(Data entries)
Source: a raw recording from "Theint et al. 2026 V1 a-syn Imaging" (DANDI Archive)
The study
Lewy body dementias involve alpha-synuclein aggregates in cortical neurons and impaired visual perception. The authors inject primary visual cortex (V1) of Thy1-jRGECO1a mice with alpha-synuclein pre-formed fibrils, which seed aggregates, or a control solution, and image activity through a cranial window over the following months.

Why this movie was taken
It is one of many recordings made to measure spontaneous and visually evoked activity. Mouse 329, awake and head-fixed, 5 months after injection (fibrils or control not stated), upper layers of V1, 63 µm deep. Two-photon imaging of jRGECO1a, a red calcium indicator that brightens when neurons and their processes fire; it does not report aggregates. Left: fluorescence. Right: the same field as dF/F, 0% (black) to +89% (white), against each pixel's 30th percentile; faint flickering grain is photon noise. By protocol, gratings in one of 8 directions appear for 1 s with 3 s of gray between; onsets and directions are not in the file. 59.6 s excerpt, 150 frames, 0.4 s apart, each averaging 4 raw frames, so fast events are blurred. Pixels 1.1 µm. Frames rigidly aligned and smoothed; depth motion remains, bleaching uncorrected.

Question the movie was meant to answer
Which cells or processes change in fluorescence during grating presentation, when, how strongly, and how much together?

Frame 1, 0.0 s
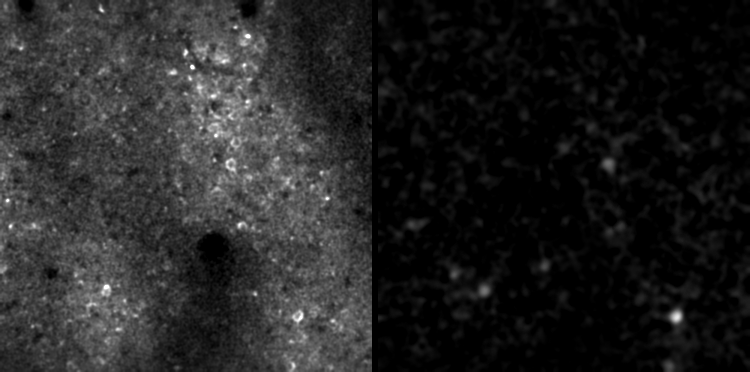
The field is a thin slice of superficial visual cortex, where pyramidal neurons send their apical dendrites up among incoming axons. Ring-shaped profiles about 10 µm across stand out from a fine, grainy neuropil; these are probably somata, with jRGECO1a in the cytoplasm around an indicator-poor nucleus. Pyramidal somata at 63 µm would be unusually shallow, since layer 2 typically begins near 120 µm in mouse V1 (PMC7092962), so the stated depth or the tissue thickness under the window may differ from normal. The small bright puncta could be dendrites or axonal swellings cut in cross-section, or jRGECO1a stored in lysosomes, where it is known to accumulate (PMC4846379). Blood vessels carry no indicator, so they appear as dark holes, and overlying ones probably cast the broad shadows where activity will be harder to detect.

When a neuron spikes, voltage-gated channels admit calcium, which jRGECO1a binds and reports as a brightening that outlasts the spikes. In healthy V1, many neurons prefer particular grating directions, so each grating should recruit a subset; the recording tests who responds, how strongly, and how much together.

At this moment the network is mostly quiet. Calcium is elevated in a sparse set of sites, strongest in one ring-shaped cell near the lower edge, with weaker signals in several others, some matching resolved cell bodies. One frame cannot separate a grating response from spontaneous firing or a small depth shift, nor show whether these cells fired together. The treatment is unknown, so sparse activity implies no pathology.

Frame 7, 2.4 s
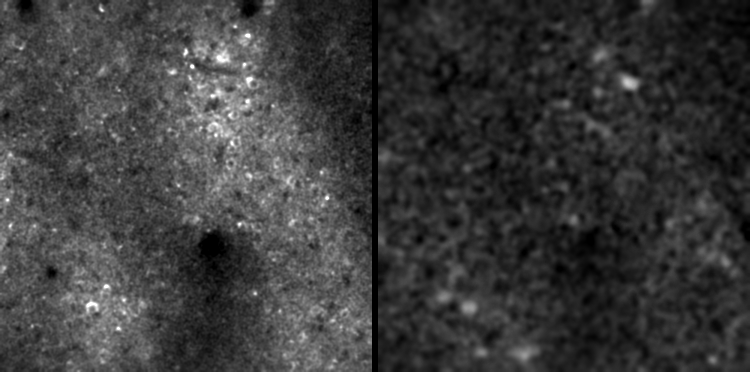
A small set of neurons is active in overlapping but staggered bouts, not as one synchronized burst. The ring-shaped cell near the lower edge, already elevated, stays bright to 1.2 s, probably through repeated spiking. A central cell and one of two neighbours at lower left peak at 0.4 s. As that neighbour dims, its partner rises and is brightest at 1.2 s, alongside two adjacent cells higher in the field. Even close neighbours thus follow different time courses, as separate tuning or inputs would produce.

By 1.6 s all these signals drop together, background included. Calcium clearance is fast enough for this: jRGECO1a signals in V1 of Thy1-jRGECO1a mice halve in roughly 110–180 ms (PMC6181368), well within one frame. The resting rings and puncta hold their outlines, so nothing requires a shift in depth. At 2.4 s one of the upper pair and the lower-left partner brighten again while the neuropil rises by about 15% across the field, as shared axonal and dendritic input could produce; a small brightness change cannot be excluded.

The roughly 1 s episode would fit a grating response, but spontaneous activity fits equally without onset times.

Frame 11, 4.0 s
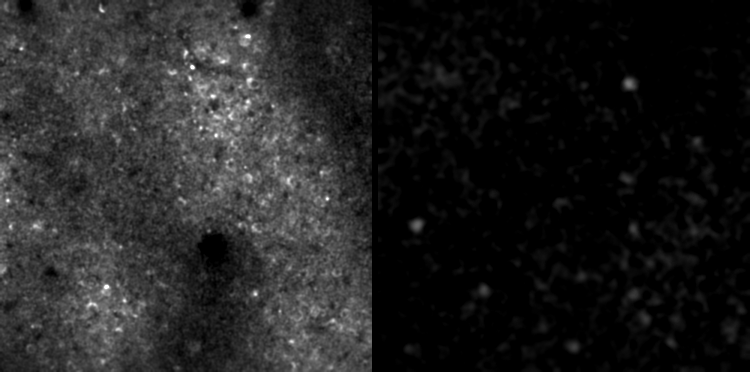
A second sparse group of neurons becomes active, peaking near 3.6 s. The cells active at 2.4 s have mostly faded by 2.8 s. A cell beneath the vessel then climbs to a peak at 3.6 s, and at 3.2 s a site above the vessel and one beside it light up. Beside it, one site gives way at 3.6 s to a ring-shaped neighbour about 15 µm away; both somata stay in view, so they are probably firing separately. At 3.6 s a left-sided cell switches on, and the upper cell and a lower-left ring seen at 2.4 s brighten again. That looks like repeated spike bouts, since extrusion lets calcium fall between them.

At 4.0 s fluorescence falls across the whole neuropil, by about 8%, while the fine structure stays as it was. Less calcium in many processes is therefore the simplest reading, though a small change in brightness would look the same. The upper and left cells remain above baseline despite this fall, which is good evidence that their calcium is raised. Grating timing remains unknown.

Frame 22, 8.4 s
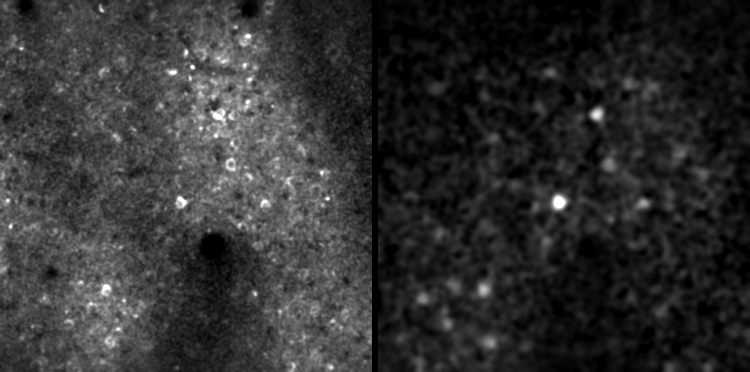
Three different small sets of neurons become active in turn, with one cell spanning much of the interval. A soma at the vessel's edge is bright by 4.8 s, stays so through 6.4 s and fades over the next second or two. That outlasts a single jRGECO1a transient, so the cell probably fires repeatedly, and its steadiness while the background changes argues against depth motion.

At 6.4 s a left-sided cell and two lower-left neighbours join it, then fall sharply by 6.8 s, consistent with a brief burst followed by calcium clearance. An oblique process several tens of micrometres long, probably a dendrite, brightens with them, but its parent soma is not identifiable.

By 8.4 s these cells are quiet and another group is active: strongly a soma above the vessel and one higher up, with weaker cells and neuropil. A lower-left ring faintly raised at 4.0 s is bright again.

The last two bouts are only 2 s apart, so grating onsets every 4 s cannot explain both; at least one is spontaneous or a late or offset response.

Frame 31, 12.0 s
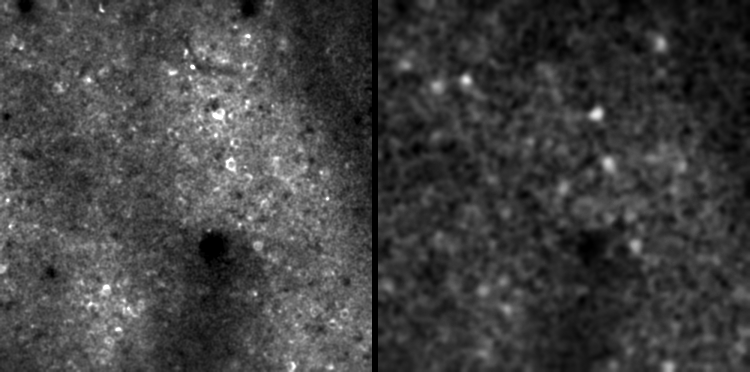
The network passes from one small group of neurons to another, with its clearest grouping at 10.0 s and a brief lull after it. The soma above the vessel stays bright to 9.2 s and is nearly gone by 9.6 s, as expected once spiking stops and calcium is extruded. The cell at the vessel's shoulder, the same soma that was active for about 3 s from 4.8 s, then rises again. At 10.0 s it peaks strongly together with a lower-left ring, a right-sided cell and an upper cell, and by 10.4 s all four have lost half their signal or more. Cells this far apart brightening in one frame would fit shared drive, visual or internal.

A cell above and beside the vessel, weakly active at 8.4 s, rises again from 10.8 to 11.2 s over a steady background, good evidence of renewed firing. An elongated site left of the vessel, perhaps a process, brightens at 11.2 s.

By 12.0 s both are gone. The cell that fired above the central rings at 8.4 s and the ring below it return with two upper-left sites, while the neuropil rises by about 17%. Shared input could produce this, since resting structure is unchanged. That cell's two brightenings are 3.6 s apart, near the 4 s grating cycle, but two events are only suggestive.

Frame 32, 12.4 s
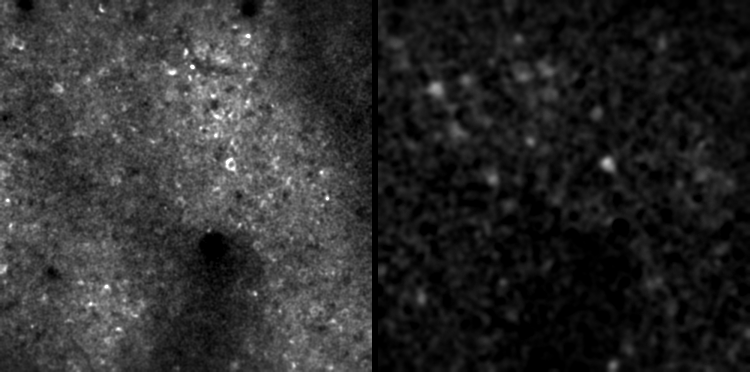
The broad activity seen at 12.0 s collapses within 0.4 s, at about the speed that calcium clearance allows. With a half-decay of 110–180 ms in these mice (PMC6181368), most of a jRGECO1a signal can be lost in one frame once spiking and input stop. The neuropil falls from about 17% to 7% above its quiet level, and stays highest at upper left. The upper cell and the ring-shaped cell beside the vessel dim with it. Rings, puncta and vessel outlines keep their places and sharpness, so the cells more probably switched off than left the imaging plane.

The ring-shaped cell below the upper cell stays bright and well formed, and one of the two upper-left sites holds its signal while its neighbour dims. These two carry raised calcium for longer, from continuing or more recent spikes. Faint rises at a few left-sided and upper sites are too weak to call firing.

So brief a neuropil event fits a short volley of shared input to many axons and dendrites. A brief change in overall brightness could add to it, and the recording cannot tell whether a grating was on screen.

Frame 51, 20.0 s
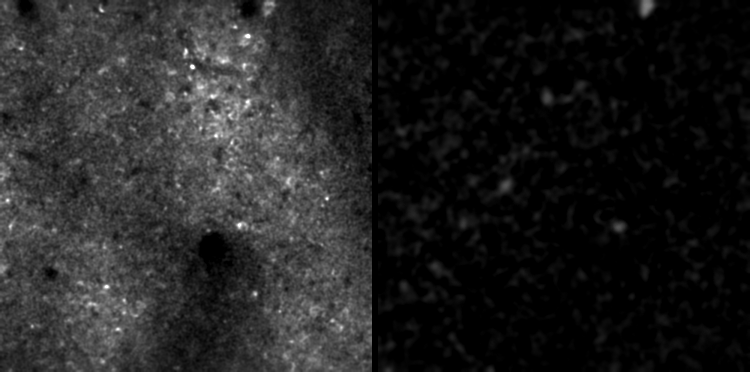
The network passes through another series of sparse, shifting bouts and ends nearly quiet. After the central ring fades, the ring-shaped cell at the vessel's shoulder climbs to a peak at 14.4 s and is still bright at 14.8 s, when a lower-left cell joins it. By 16.0 s both are dim, and two other lower-left cells and one at the top edge are strongly active. One of that pair, a ring, stays resolved before and after it brightens, so a calcium rise from spiking explains it well. It has mostly dimmed by 17.6 s, while its partner beside a small vessel stays bright, implying longer or repeated firing. The neuropil is raised by up to about 10% through the same bout.

The shoulder cell fires again from 17.6 s, peaks at 18.0 s and fades over about 2 s. Its earlier lower-left companion returns at 18.8 s, 4 s after its previous appearance and 12 s after a brightening at 6.8 s. These steps are multiples of the grating cycle, so this companion is a plausible visual responder; the shoulder cell's peaks, 3.6 s apart, fit less exactly. At 20.0 s the shoulder cell is faint, and the top-edge cell, unseen at 18.8 s, is moderately raised, perhaps by renewed firing or by motion at the field's border.

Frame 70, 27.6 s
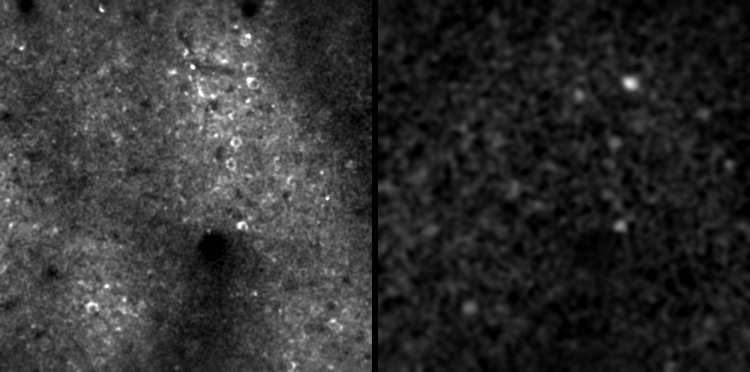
The network keeps recruiting small, changing sets of neurons rather than firing as one group. The top-edge cell brightens at 20.4 s and again to a strong peak at 21.2 s, making renewed firing more likely than border motion. Activity then ebbs over about a second, and from 22.0 to 23.6 s almost every cell and the neuropil are quiet, a true lull with the resting rings still in place.

At 24.0 s a different cell beside the vessel brightens and is mostly dim one frame later. A lower-left ring follows at 24.4 s, then the shoulder cell and a bottom-edge cell peak strongly at 24.8 s, and at 25.2 s two left-sided cells and an upper site are raised. This rapid hand-over fits separate short spike bouts. A ring-shaped cell high in the field is then strongly active at 26.4 and 27.6 s, with a partial fall between, consistent with repeated firing.

The shoulder cell is absent at 26.4 s but moderately raised at 27.6 s, 2.8 s after its previous peak, so it does not follow a strict 4 s cycle. The two central rings also brighten weakly around 27.2 to 27.6 s as the neuropil rises, which fits modest calcium entry in several cells at once.

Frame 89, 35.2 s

### [Task item]
Copy each line of the data that includes the word "produce".

### [Result]
A small set of neurons is active in overlapping but staggered bouts, not as one synchronized burst. The ring-shaped cell near the lower edge, already elevated, stays bright to 1.2 s, probably through repeated spiking. A central cell and one of two neighbours at lower left peak at 0.4 s. As that neighbour dims, its partner rises and is brightest at 1.2 s, alongside two adjacent cells higher in the field. Even close neighbours thus follow different time courses, as separate tuning or inputs would produce.
By 1.6 s all these signals drop together, background included. Calcium clearance is fast enough for this: jRGECO1a signals in V1 of Thy1-jRGECO1a mice halve in roughly 110–180 ms (PMC6181368), well within one frame. The resting rings and puncta hold their outlines, so nothing requires a shift in depth. At 2.4 s one of the upper pair and the lower-left partner brighten again while the neuropil rises by about 15% across the field, as shared axonal and dendritic input could produce; a small brightness change cannot be excluded.
By 12.0 s both are gone. The cell that fired above the central rings at 8.4 s and the ring below it return with two upper-left sites, while the neuropil rises by about 17%. Shared input could produce this, since resting structure is unchanged. That cell's two brightenings are 3.6 s apart, near the 4 s grating cycle, but two events are only suggestive.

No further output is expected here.